##### Data for the task

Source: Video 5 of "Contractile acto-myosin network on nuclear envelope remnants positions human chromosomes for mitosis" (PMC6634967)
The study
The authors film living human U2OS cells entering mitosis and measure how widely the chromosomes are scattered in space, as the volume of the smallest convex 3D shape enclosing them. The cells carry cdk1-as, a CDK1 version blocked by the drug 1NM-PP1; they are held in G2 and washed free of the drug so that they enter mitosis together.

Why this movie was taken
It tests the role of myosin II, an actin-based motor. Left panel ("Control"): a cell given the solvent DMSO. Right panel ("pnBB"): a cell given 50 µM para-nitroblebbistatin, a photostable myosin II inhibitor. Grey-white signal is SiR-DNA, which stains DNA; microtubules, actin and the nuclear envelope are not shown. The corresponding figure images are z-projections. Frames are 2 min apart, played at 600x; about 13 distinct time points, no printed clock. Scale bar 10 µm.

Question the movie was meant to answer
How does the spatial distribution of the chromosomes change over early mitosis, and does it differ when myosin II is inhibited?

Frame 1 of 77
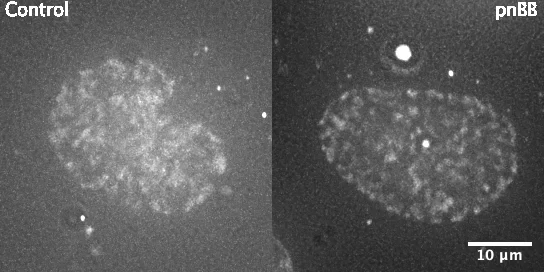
Both cells are just beginning mitosis, with their chromosomes still spread through a whole nucleus. Once 1NM-PP1 is washed out, cdk1-as can work again and phosphorylate its targets. CDK1 activity normally drives condensin-dependent compaction and disassembly of the lamina and nuclear pores, and converts the microtubule array into a spindle. After the envelope breaks down, microtubules must reach every kinetochore, so widely scattered chromosomes are harder to capture. Dynein and other motors at kinetochores and chromosome arms gather them, but actin filaments pulled by myosin II could also push or draw chromosomes inward. Para-nitroblebbistatin tests this by holding myosin II in a state that binds actin weakly and makes no force.

SiR-DNA shows chromatin as coarse patches, many lining the nuclear edge, rather than separate rods, which fits G2 to early prophase. The sharp chromatin boundary suggests that the envelope still confines it, although the envelope itself is unlabelled. Each nucleus is about 30 µm long; the control is deeply notched and the pnBB nucleus a smooth oval. That is probably ordinary variation between cells, so each cell's later scattering is best compared with its own start. The intense round specks, mostly outside the nuclei, are probably dye or drug aggregates, not chromosomes.

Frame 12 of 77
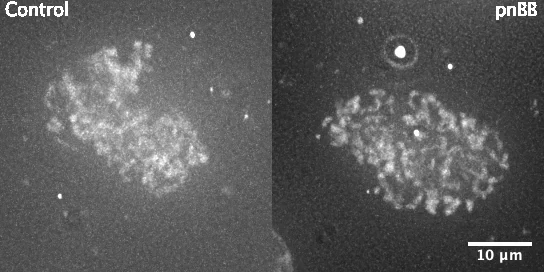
Both cells appear to have passed from prophase into prometaphase in about 4 min. Condensin-driven compaction has gathered the chromatin into thick clumps and short rods with dark gaps between them, clearest in the pnBB cell, so blocking myosin II has not visibly prevented condensation. At the 2 min step in between, both chromatin outlines were still continuous; now they are ragged, with chromosomes jutting out singly. Nuclear envelope breakdown therefore probably fell in the last 2 min, although the envelope is unlabelled.

Chromosomes are already moving inward in both cells, and to a similar extent: the convex outline around each projected territory has fallen to about three quarters of its starting area. Only the pattern differs. In the control, the flank opposite the notch is drawn in, leaving a bent band with a few chromosomes trailing at one end. The pnBB territory stays about 30 µm long but narrows from about 23 to 19 µm as one flank caves in. About half of the shrinkage in each cell came in the first 2 min, while the outlines were still continuous, so cell rounding or an earlier breakdown could contribute. In this pair, then, the drug has not slowed early gathering. Microtubules, unseen here, could be doing this work. A later study reports that pnBB's effect on chromosome scattering appeared only 8 min after envelope breakdown, and suspects partial inhibition (PMC13258745).

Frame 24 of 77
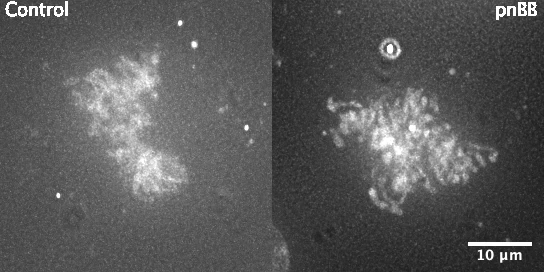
Chromosome gathering is now well under way in both cells, so inward movement does not require full myosin II activity, but the two cells now begin to diverge. In each, the chromatin covers just under half of its starting area, yet the convex outline falls to about half in the control and only to about 60% in the pnBB cell. The pnBB bulk draws in mostly in the first 2 min: the flanks cave in further and chromatin piles up near the middle. Over the next 2 min, rod-like chromosomes become clearer, many at the edges pointing inward. That arrangement probably reflects kinetochores being drawn along spindle microtubules with the arms trailing, although neither is labelled.

The difference lies at the edge. Groups of pnBB chromosomes stay out at the old periphery, including a curved pair of arms at one side, leaving a star about 28 µm long and still about 19 µm across its short axis. Because a convex hull is set by its outermost chromosomes, these stragglers keep scattering high. The control shrinks to about 25 by 15 µm, as two lobes joined by a narrow waist, with fewer isolated chromosomes. Myosin II may therefore help bring in peripheral chromosomes, but the split comes only about 4-6 min after probable breakdown, earlier than pnBB's reported effect, so ordinary variation between cells and the control's original notch could also contribute.

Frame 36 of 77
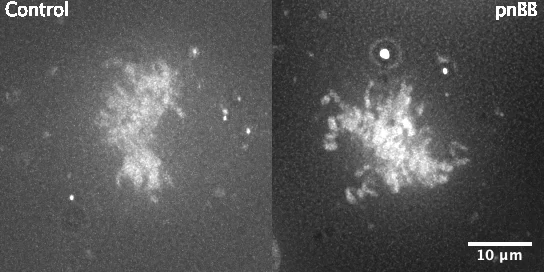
Chromosome gathering has slowed in both cells, and the pnBB cell is splitting into a compact mass and a set of stragglers. Over these 4 min its central chromosomes pack into a denser, brighter band, probably as spindle microtubules capture more kinetochores. Several short, thick chromosomes at one end, a pair on a flank and a looped one at the other end lag behind, and the gaps around some of them widen, mainly because the main mass draws away from them. They have probably not yet been captured or carried inward efficiently. The pnBB territory still shortens, from about 28 to 25 µm, but it stays about 18 µm across, so these outliers keep its convex outline at roughly 55% of the start although the bulk has compacted.

The control slows too: its wide lobe narrows, its length falls only to about 23 µm, and its convex outline reaches about 45% of the start, with arms protruding but few chromosomes left isolated. Lengths alone no longer separate the cells much, but the control is about 14 µm across its short axis. The clearer contrast is thus peripheral stragglers, consistent with myosin II helping to clear the periphery, though still one cell each.

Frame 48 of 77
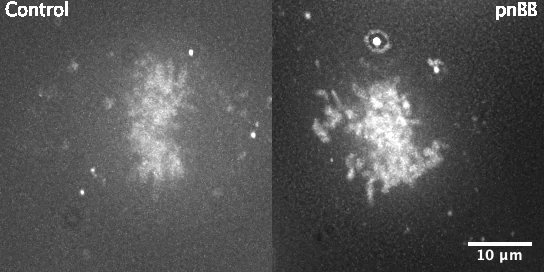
Congression is now bringing the control chromosomes toward a metaphase-like plate, while the pnBB cell is recovering some of its outliers. Over these 4 min the control's two lobes merge into a bar about 8-9 µm wide and 20 µm long, with its waist nearly filled and short arms projecting from the edges. This probably reflects kinetochores being balanced between the two spindle poles. The control signal is faint and blurred, so a dim straggler could be missed.

In the pnBB cell, the chromosome isolated on one flank at 2 min no longer stands apart at 4 min, and those at the lower end have drawn close to the mass. The convex outline therefore drops to a little under half of its start, closing some of the distance to the control. Outliers can thus still be retrieved with myosin II inhibited, probably by microtubule motors. On the opposite flank, however, several rods remain outside; one ring-like group has reoriented into an oblique rod without joining. They may be uncaptured or sitting near an unseen spindle pole. The inhibition thus looks more like delayed gathering than blocked gathering.

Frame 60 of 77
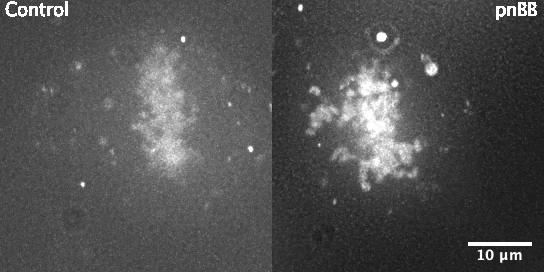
Both cells are forming a plate, but in the pnBB cell some chromosomes still lie well to one side of it. The control bar narrows slightly, to roughly 7-8 µm, while staying about 20 µm long, as expected when kinetochores attach to both poles and arms are pushed toward the equator. Its edges are too faint to call alignment complete.

The pnBB main mass also becomes a narrower band, so this cell too can probably build a working spindle. Its convex outline nevertheless stays at about half of its start, because the stragglers set it. As the lobe on one flank draws in, it leaves a single chromosome behind at 2 min, which no longer stands apart by 4 min. The opposite flank is slower: one chromosome remains separate and a cluster hangs just off the band, reaching about 10 µm from its middle. That is the side where a pole would lie, so these may be polar chromosomes, which in other cells need the kinesin CENP-E to congress (PMC12540835). More chromosomes behind the poles have been reported with pnBB (PMC13258745), so poor early clearance could have stranded them there.

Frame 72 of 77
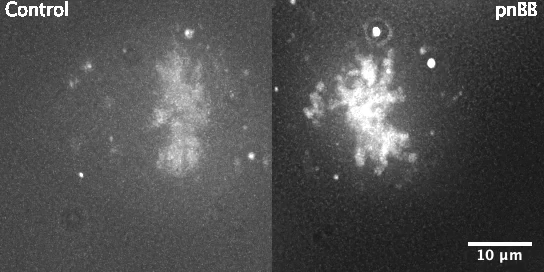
The control plate has stopped changing size, while the pnBB band still compacts slowly, and about 20 min after probable envelope breakdown neither cell has visibly entered anaphase. The control remains a bar about 20 µm long and 7-8 µm wide, but a waist sets off one rounded end again and a clump juts from one flank. Its chromosomes therefore still shift within a plate of steady size, and full alignment is not yet shown, although tilting of the plate in this faint signal could also reveal the waist.

In the pnBB cell, a protrusion on the polar-side flank is drawn into the mass within 2 min, the band narrows slightly, and chromosome arms stand out more distinctly around its edges. The stranded cluster behaves differently: chromatin seems to bridge it to the band at 2 min, but by 4 min a gap separates them. The nearby lone chromosome now lies with this cluster, whose outer edge is still about 10 µm from the band's middle. Probably these chromosomes are held near a pole without stable attachment to both poles. In other cells, unattached kinetochores keep the spindle checkpoint on. Their persistence supports myosin II inhibition delaying the last stragglers most, still in one cell.

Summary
When cdk1-as is released from 1NM-PP1, chromosomes condense and leave the nucleus, and the cell must then gather them for attachment to both spindle poles. At 0 min (frame 1), chromatin filled two nuclei about 30 µm long. By 4 min it had formed thick rods with ragged outlines, so nuclear envelope breakdown probably fell between 2 and 4 min. Both territories had by then shrunk equally, to about three quarters of their starting convex outline in projection. They diverged by 8 min: about half in the control against 60% in the pnBB cell, whose bulk collapsed into a star with chromosomes left at the old periphery. From 12 to 20 min both cells built a plate-like band, probably through microtubule capture and motors, which are unlabelled here. The pnBB cell retrieved several outliers, but a cluster still reached about 10 µm from the band's middle at 24 min. The control bar held its size, about 20 by 7-8 µm, and regained a waist. Neither cell had visibly entered anaphase by 24 min.

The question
The movie answers partly. Scattering falls in both cells, fastest in the first 6-8 min, then more slowly as a plate forms (frames 1, 12, 24, 36 and 60). With myosin II inhibited, inward movement starts just as early (frame 12), but peripheral chromosomes persist (frames 24 to 72) and hold the convex outline at about 55% at 12 min and just over 40% at 24 min, against about 45% and a third in the control, although the bulk compacts equally. This supports myosin II speeding the clearance of peripheral chromosomes without being essential for gathering. Other work suspects that pnBB inhibits only partially, so a larger role is possible; it also describes an actomyosin network on the cytoplasmic side of the nuclear envelope that contracts after breakdown and pushes chromosomes inward (PMC13258745). One cell per condition, different starting nuclear shapes, a faint control and apparently projected images prevent a firm conclusion; hull volumes from many cells are needed.

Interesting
First, the last pnBB stragglers lie on one side of the band (frames 60 and 72). They may be polar chromosomes stranded behind a pole by poor early gathering, as reported for pnBB in other cells (PMC13258745). I am moderately confident that they are unaligned, but less so of the cause: a control in a companion movie also had outlying chromosomes, though only briefly. Labelled centrosomes, kinetochores and Mad2, with partial CENP-E inhibition, would test this.

Second, the pnBB bulk compacts as fast as the control's throughout, without a delay. A second, probably microtubule-based system may do most of this. In a companion movie, a cell given nocodazole and pnBB together kept about 90% of its projected outline over 24 min, whereas a nocodazole-only cell in another shrank to about half. I am fairly confident that microtubules matter here, but not of which motor. Dynein or kinesin inhibition combined with pnBB would show this.

Third, the control's notch seems to persist as a two-lobed territory and a returning waist (frames 1, 24, 36 and 72). Prophase nuclear shape may influence congression, but tilt or coincidence could explain the late waist, so my confidence is low. Tracking labelled kinetochores in 3D through many notched and oval nuclei would test it.

##########

Out of the data above, return each line where the word "study" can be found.

The study
Chromosomes are already moving inward in both cells, and to a similar extent: the convex outline around each projected territory has fallen to about three quarters of its starting area. Only the pattern differs. In the control, the flank opposite the notch is drawn in, leaving a bent band with a few chromosomes trailing at one end. The pnBB territory stays about 30 µm long but narrows from about 23 to 19 µm as one flank caves in. About half of the shrinkage in each cell came in the first 2 min, while the outlines were still continuous, so cell rounding or an earlier breakdown could contribute. In this pair, then, the drug has not slowed early gathering. Microtubules, unseen here, could be doing this work. A later study reports that pnBB's effect on chromosome scattering appeared only 8 min after envelope breakdown, and suspects partial inhibition (PMC13258745).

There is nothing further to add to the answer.